“Pray,” said he, “if you lived in this island of which you dream, would you tell me you hated me? I am beginning to be rather nervous.”
“We are not living in it just yet.”
“But in one just as disagreeable, for it is pouring with rain.”
Miriam gave a sudden start. She unconsciously looked that the conversation would prolong itself in the same interior strain. Reference to the outside world was impossible to her just then, and that Mr. Montgomery was capable of it was a shock like that of cold water. She came to herself, and went to the window.
“Must you go out in this storm?”
“Must; and what is more, I haven’t got a minute to spare. I may take it for granted, then, you and Andrew will come.”
“Yes, certainly.”
He hastily put on his coat; shook hands—nothing more—and was off.
Miriam ran upstairs into her bedroom, went to the little box in which she kept her treasures, unlocked it, took out the little note—the only note she had ever had from him—read it again and again, and then tore it into twenty pieces, each one of which she picked up and tried to put together. She then threw herself on the bed, and for the first time in her life was overcome with hysterical tears. She dared not confess to herself what she wanted. She would have liked to cast herself at his feet; but notwithstanding her disbelief in form and ceremony, she could not do it. She cursed the check which had held her so straitly while she was talking with him, and cursed him that he dealt with her so lightly. The continued sobbing at last took the heat out of her, and she rose from her bed, collected the pieces of the note, went downstairs, and put them one by one deliberately in the fire.
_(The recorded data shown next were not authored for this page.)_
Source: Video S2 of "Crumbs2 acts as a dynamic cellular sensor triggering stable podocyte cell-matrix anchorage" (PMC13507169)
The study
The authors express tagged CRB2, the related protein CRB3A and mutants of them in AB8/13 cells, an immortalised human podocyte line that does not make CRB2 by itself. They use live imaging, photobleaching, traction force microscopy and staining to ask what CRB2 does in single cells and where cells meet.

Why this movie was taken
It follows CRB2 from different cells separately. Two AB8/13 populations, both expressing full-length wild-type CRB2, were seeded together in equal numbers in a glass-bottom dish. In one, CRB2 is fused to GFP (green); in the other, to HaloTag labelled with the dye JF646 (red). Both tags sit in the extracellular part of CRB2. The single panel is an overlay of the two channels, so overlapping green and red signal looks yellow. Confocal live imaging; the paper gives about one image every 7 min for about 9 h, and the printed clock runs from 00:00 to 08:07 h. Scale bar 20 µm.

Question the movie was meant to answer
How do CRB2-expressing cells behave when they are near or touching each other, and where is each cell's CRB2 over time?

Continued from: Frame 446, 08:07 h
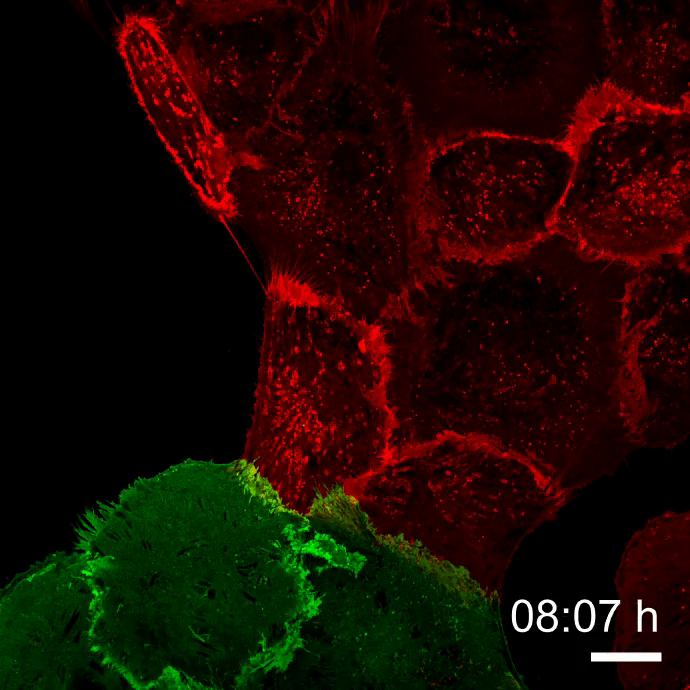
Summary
In these podocytes, CRB2 spreads over the plasma membrane and appears brightest where membrane ruffles, folds or meets a neighbour. Free edges cycle between lamellipodia and CRB2-coated retraction fibres, probably through alternating actin assembly and actomyosin contraction. The upper GFP cell draws its edge back from the Halo island twice, at 00:06 and 00:26, with fibres still bridging the gap each time, and is clear of it at 00:32. It re-engages at 00:39, and this contact lasts to 08:07. Its overlap lengthens to about 45 µm by 01:45 and 60 µm by 05:03, while the nearby free edge keeps cycling. A GFP-CRB2 tongue slides over the Halo tip after 03:57, frays by 05:03, then refills. The adjoining GFP cell touches the tip at 05:29 and builds a second overlap, about 22 µm long by 08:07. The dim Halo cell withdraws from its GFP neighbours and recedes out of view; the mixed fibres it leaves are nearly gone by 07:08. Inside the island, cells change shape and borders shift, but most neighbours stay joined. Adhesion molecules other than CRB2 could hold these contacts.

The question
The movie answers this partly. Behaviour is clear: CRB2 cells touch, may retract and return, then hold contacts for hours while their membranes overlap (00:39–08:07). They neither repel lastingly nor merge. Location is also fairly clear: each cell's CRB2 covers its own membrane, and the two pools coincide mainly at contacts (02:51, 05:03, 08:07), with no obvious wholesale exchange. Along the mature seam, GFP-CRB2 is about twice as bright as in the adjoining lamella, but Halo-CRB2 stays near its own cell's level. That one-sided rise fits a folded GFP margin lying against the Halo cell at least as well as binding between the pools. In the companion Video S1, CRB2 cells also spread over CRB2-negative mCherry cells, so overlap does not need CRB2 on both sides; CRB2 there is no brighter than elsewhere on the cell, but about twice as bright at a border between two CRB2 cells. Both cells there carry the same tag, so two stacked membranes could account for the doubling. Neither movie shows that CRB2 binds CRB2 across cells or causes the stability.

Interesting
1. Slits in the GFP cells lack CRB2 and stay nearly fixed as edges move (00:19, 00:46). CRB2's large extracellular region may be excluded from tight substrate adhesions. The gaps are clear, but the explanation is a guess. Paxillin co-imaging and a CRB2 mutant lacking that region would test it.

2. Branched fibres carrying both CRB2 pools lie on the GFP side as the dim Halo cell withdraws (03:37–05:03), then shrink and are nearly gone by 07:08, after that cell has left the field. They may be pulled along with it, detach, or be engulfed. In other cells, retraction fibres bear migrasomes that neighbours can take up, and podocytes release migrasomes when stressed [PMC9023195]; none is identified here. I am moderately sure they are retraction fibres and unsure of their fate. Fast z-stacks of a wider field with membrane and endosome markers would help.

3. Protrusion travels along the upper GFP cell's margin, leaving combs roughly every 30–40 min at first, then irregularly, while contact restrains the edge only locally. This suggests actin waves coupled to adhesion. The cycling is certain; the wave is probable. Rac and Rho biosensors, Arp2/3 or myosin inhibition, and CRB2-negative controls would test it.

It was time now that they should seriously consider how they stood. Andrew had nothing to do, and the wages paid him in advance were nearly exhausted. They decided that they would move into cheaper lodgings. They had some difficulty in finding any that were decent but they obtained three miserable rooms at the top of a house occupied by a man who sold firewood and potatoes in one of the streets running out of the Blackfriars Road. They left Miss Tippit without bidding her good-bye, for she was still unwell, and in bed. They actually began to know what poverty was, but Miriam as yet did not feel its approach. There were thoughts and hopes in her which protected her against all apprehension of the future, although the cloud into which they must almost inevitably enter was so immediately in front of her.